The Auditing page also displays all of the messages sitting in the JunkStore. You have access to the Message Details of each message. Message Details provide information on the sender’s IP address, the header information (if Archiving is enabled), and the Spam Judgment.

For the group administrator, navigate to the Auditing > Messages page to configure these features.

Spam Filtering Order of Precedence

The following list is the order of precedence for Spam Filtering on Email Security. This list helps to set the expectation for what may be considered a legitimate false positive by end users.

1
Connection management (IP reputation, IP block, IP allow, IP defer, IP Non grey, and IP Greylisted)
2
DHA (Directory Harvest Attack)
3
Virus
4
Policy filter
5
DMARC
6
DKIM
7
SPF
8
Phishing
9
Corporate Allow list
10
Corporate Block list
11
Personal Allow list
12
Personal Block list
13
Foreign Language
14
Collab
15
Baynesian Rules
16
RBL
* 
NOTE: Some features, like SPF and DKIM, have the option to ignore the Allowed List. When you configure to Ignore Allowed Lists, Address Books do not give a “Free Pass” for that specific feature. Unselecting the check box for Ignore Allowed List gives the sender a “Free Pass” for that option only.

For more information on the order of Email Security judgment, refer to the following KB article: https://support.sonicwall.com/sonicwall-email-security/kb/sw14079.

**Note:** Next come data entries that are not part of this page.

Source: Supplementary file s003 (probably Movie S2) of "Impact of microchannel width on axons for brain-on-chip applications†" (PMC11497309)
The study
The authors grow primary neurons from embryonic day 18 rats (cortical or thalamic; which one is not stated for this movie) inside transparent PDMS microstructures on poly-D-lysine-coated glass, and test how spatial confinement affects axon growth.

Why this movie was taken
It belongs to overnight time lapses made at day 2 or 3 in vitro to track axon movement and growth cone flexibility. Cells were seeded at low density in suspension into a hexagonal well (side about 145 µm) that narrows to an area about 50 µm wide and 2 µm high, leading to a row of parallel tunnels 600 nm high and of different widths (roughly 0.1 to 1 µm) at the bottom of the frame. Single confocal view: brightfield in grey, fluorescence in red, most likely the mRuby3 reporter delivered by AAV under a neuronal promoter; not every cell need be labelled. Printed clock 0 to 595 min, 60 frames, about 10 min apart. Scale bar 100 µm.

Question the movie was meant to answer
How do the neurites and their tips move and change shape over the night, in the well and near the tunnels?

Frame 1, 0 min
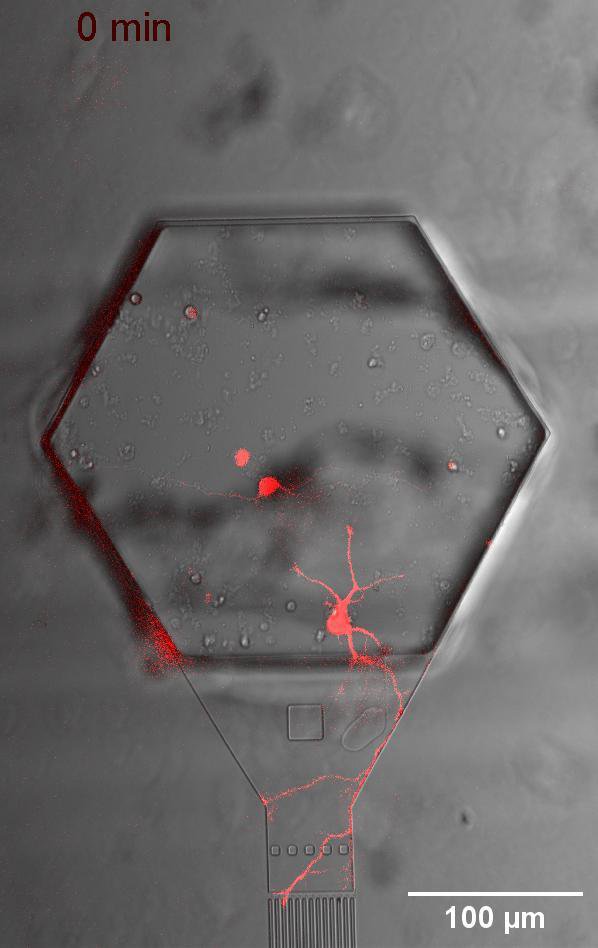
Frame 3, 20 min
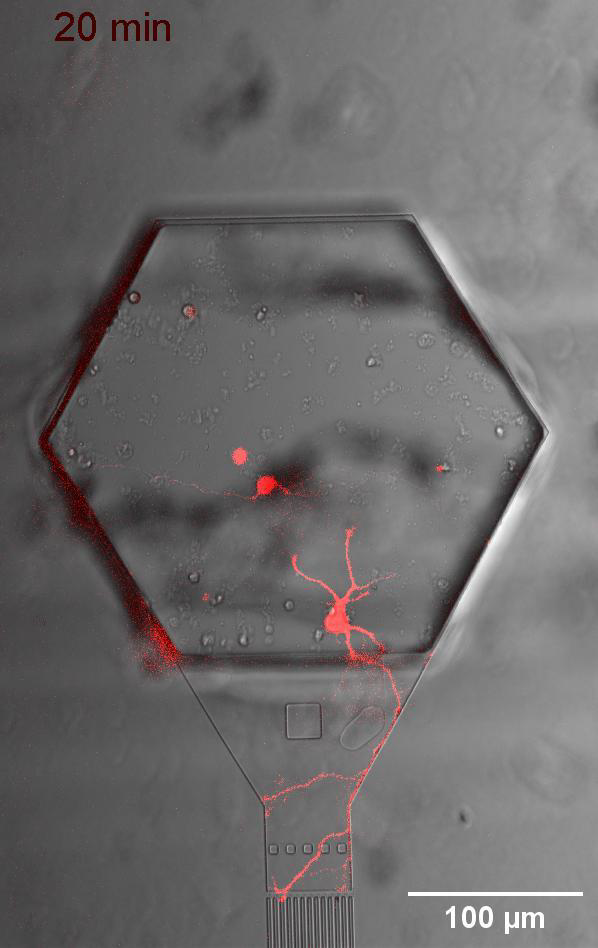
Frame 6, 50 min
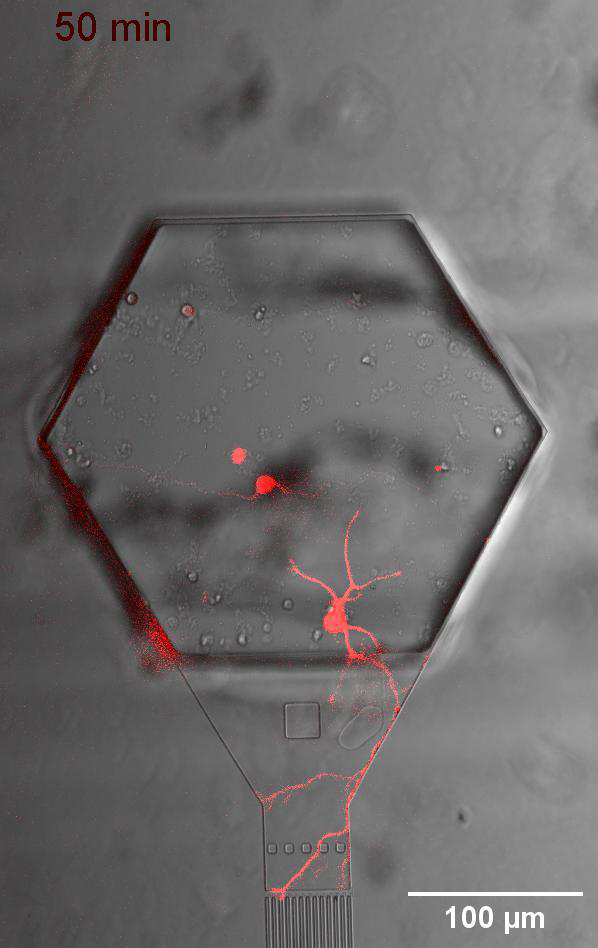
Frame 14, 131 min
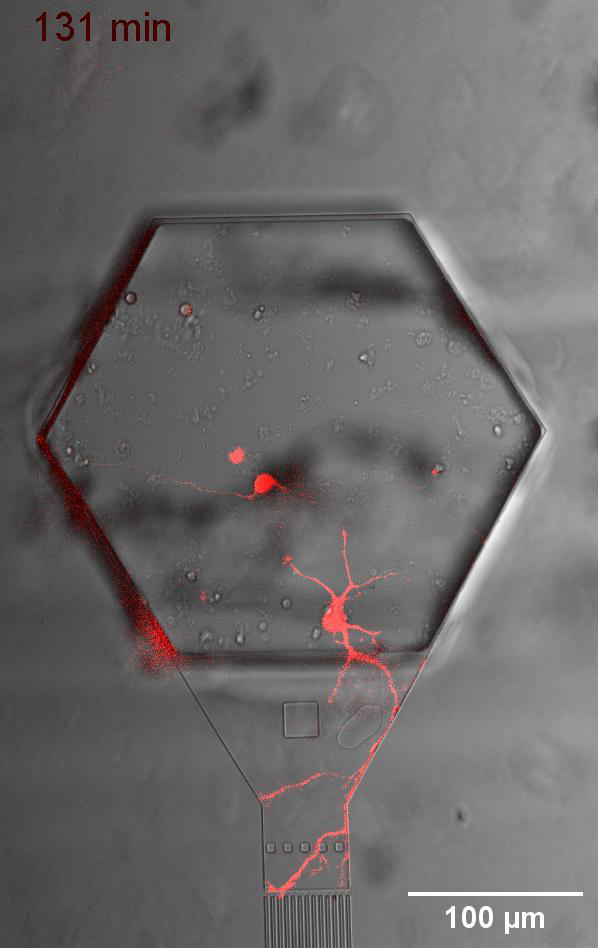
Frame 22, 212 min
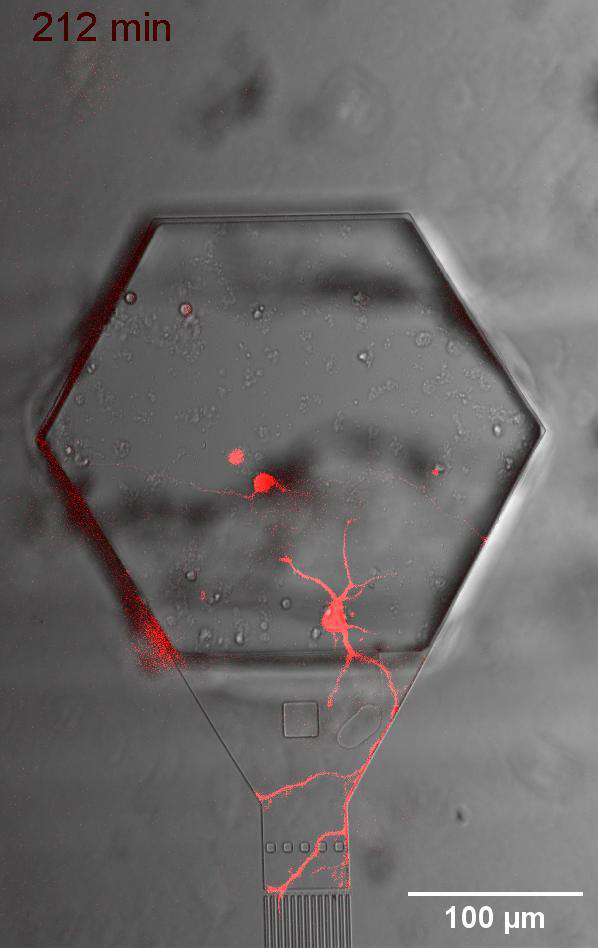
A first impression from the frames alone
Tunnel entry looks like a switch: nearly seven hours of held, fluctuating foothold, then rapid sustained growth in the same tunnel. The process inside is about 2 to 6 µm long to 131 min and fluctuates to a maximum near 15 µm until about 393 min, then gains at least 15 µm in about 20 min. It keeps returning to the same tunnel, and the sideways spread at the mouth shrinks as it commits. This fits a threshold rather than slow squeezing, for example stable microtubules entering, or enough adhesive wall contact for traction inside. That mechanism is inferred; the cytoplasmic reporter shows neither.

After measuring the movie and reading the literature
Axon stalls at tunnel; unconfined branch restarts too
One axon tip crept and wavered just inside a tiny channel for about 6.6 hours and then shot forward, but a branch of apparently the same axon, with no tunnel in front of it, also restarted within about 10 to 20 minutes, so the movie does not show that the tunnel flipped a switch.

What is not shown comes first. Nothing in this movie reports microtubules or adhesion, there is one axon, and the long stall appears in 1 of 3 movies. A threshold in the tunnel is therefore untested as a mechanism, and the measurable predictions of it came out badly.

The behaviour itself is there. With drift removed, the tip lay a median 5.4 µm past the mouth until 131 min, 10.9 µm until about 232 min and 13.2 µm until 393 min. It then went from 13.8 to 18.9, 24.6 and at least 31.5 µm in three frames, leaving the image at 424 min. It was a wavering creep rather than a held foothold. Compression pins many readings near 10.3 µm, and growth past the image edge cannot be judged.

No critical length is visible. The tip reached 15 to 20 µm at four frames and fell back, and the surge began from less. In s002 a tip retreated from 27.6 µm before succeeding; in s004 the axon went through in about one frame. The paper's drawing makes the narrow neck only about 1 µm long before a wider channel, so if it is to scale most of the wait was spent beyond the squeeze.

An unconfined branch, joined by continuous label to the same shaft, waited at the left funnel corner for 414 min, then ran up the open wall from 424 min, reaching about 78 µm by 595 min, with a clean control line. Its start is one or two frames from the tunnel surge. But of four axonal tips followed, only these two restarted: the downward tip at the left corner made short probes, and the right-wall tip stayed at the barrier. Nor was there a step in cell brightness. A cause shared by some branches is my leading reading at 40%, coincidence of independent pauses 30%, a local tunnel switch 22%. The comparison was made after looking, and the chance of one such match is at least about 8%.

The source paper reports slow entry followed by fast growth in s002 and a branching axon in several tunnels in Fig. 6B and S13, but not this stall or this branch. Long pauses ending in faster growth are known in Aplysia; the surge speed is ordinary for cortical axons; sister branches usually compete. What remains is one new example, and a joint restart worth counting in many wells. Tunnel width is uncertain, nominally 0.25 or 0.8 µm depending on orientation.

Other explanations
1. Independent pauses ending together by chance, no tunnel switch: about 30%. For: 2 of 4 tips did not restart, growth cones commonly pause, comparison made after the fact. Against: two stalls of about 7 h ending 10-20 min apart.
2. Local tunnel switch (microtubule entry or wall traction), the first reader's idea, with the left branch a coincidence: about 22%. For: abrupt acceleration after creep, bright bulb travelling down the channel at frames 42-44, fast in-channel growth in 3 of 3 movies. Against: 0 of 2 other movies repeat the stall, no critical length, an unconfined branch starts at the same time. Mechanism untested.
3. Geometry alone (fast once past the low, narrow block): about 6%. Against: by the schematic the tip was past it for hours.
4. Artefact: under 2% for the surge; compression does cause the clustered plateau values.

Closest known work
Nearest: PMC11497309 (opened), same device, slow entry then fast growth in s002. Left as new: a 6.6 h fluctuating wait in one more axon, and one unconfined branch restarting at nearly the same time.
PMC4870373 (opened): Aplysia growth cones pause typically over 3 h, then retract or form smaller ones; smaller ones grow faster. Differs: species, no tunnel, no joint restart.
PMC3871609 (opened): rat cortical axons in slices grow about 30 µm/h (9.5-46.7); stimulation pauses them for tens of minutes, then they resume.
PMC3911915 (opened): branches of one neuron usually compete, one growing as others stall; 2 of 4 tips staying put here is compatible with that.
PMC4805541 (opened): actin waves drive neurite bursts before axon formation; PMC5741660 (abstract only) disputes a growth boost.

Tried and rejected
Registration on the tunnel grating jumped by one period; replaced. Brightness-difference tip measure failed in empty tunnels. Tunnel width not readable in brightfield. Whole-cell step at the surge: none. Critical length: none. Axon-wide restart: only 2 of 4 axonal tips. The left-branch gap rule dropped some values; the farthest-signal measure fixed this. Ten searches (36 are the nine I used) found no joint restart of sister branches at tunnels; the index is open papers only, and older pausing work I recall did not appear.

Configuring End User Login Access for Junk Box Summary

The global administrator navigates to the Junk Box Management > Junk Box Summary page and change the Enable “single click” viewing of messages setting to Full Access. This allows the end user to have full access to their per user Junk Box by clicking any link within the Junk Box Summary.

To configure login access:
1
Log into Email Security as the global administrator.
2
Navigate to the Users, Groups & Organizations > Organizations page.
3
Click the Sign In as OrganizationAdmin icon of the organization you wish to configure.
4
Once logged in as the OU Admin, navigate to the System > LDAP Configuration page.
 
* 
IMPORTANT: LDAP must be configured before continuing.
5
On the LDAP Mappings section, enter the domains.
6
Click Save Changes. This domain appears on the drop-down menu for the Login screen.

Configuring PerOU End User Login

In some cases, the system administrator may prefer to preserve customer privacy. The LDAP Configuration page may be changed to specify an attribute that refers to the email address for the end user. As this may vary for various LDAP servers, the most commonly used attribute could be the UPN for the end user as used in Microsoft platforms.

You may change the User Login Name Attribute to userPrincipalName. This allows the end user to log in using their email address.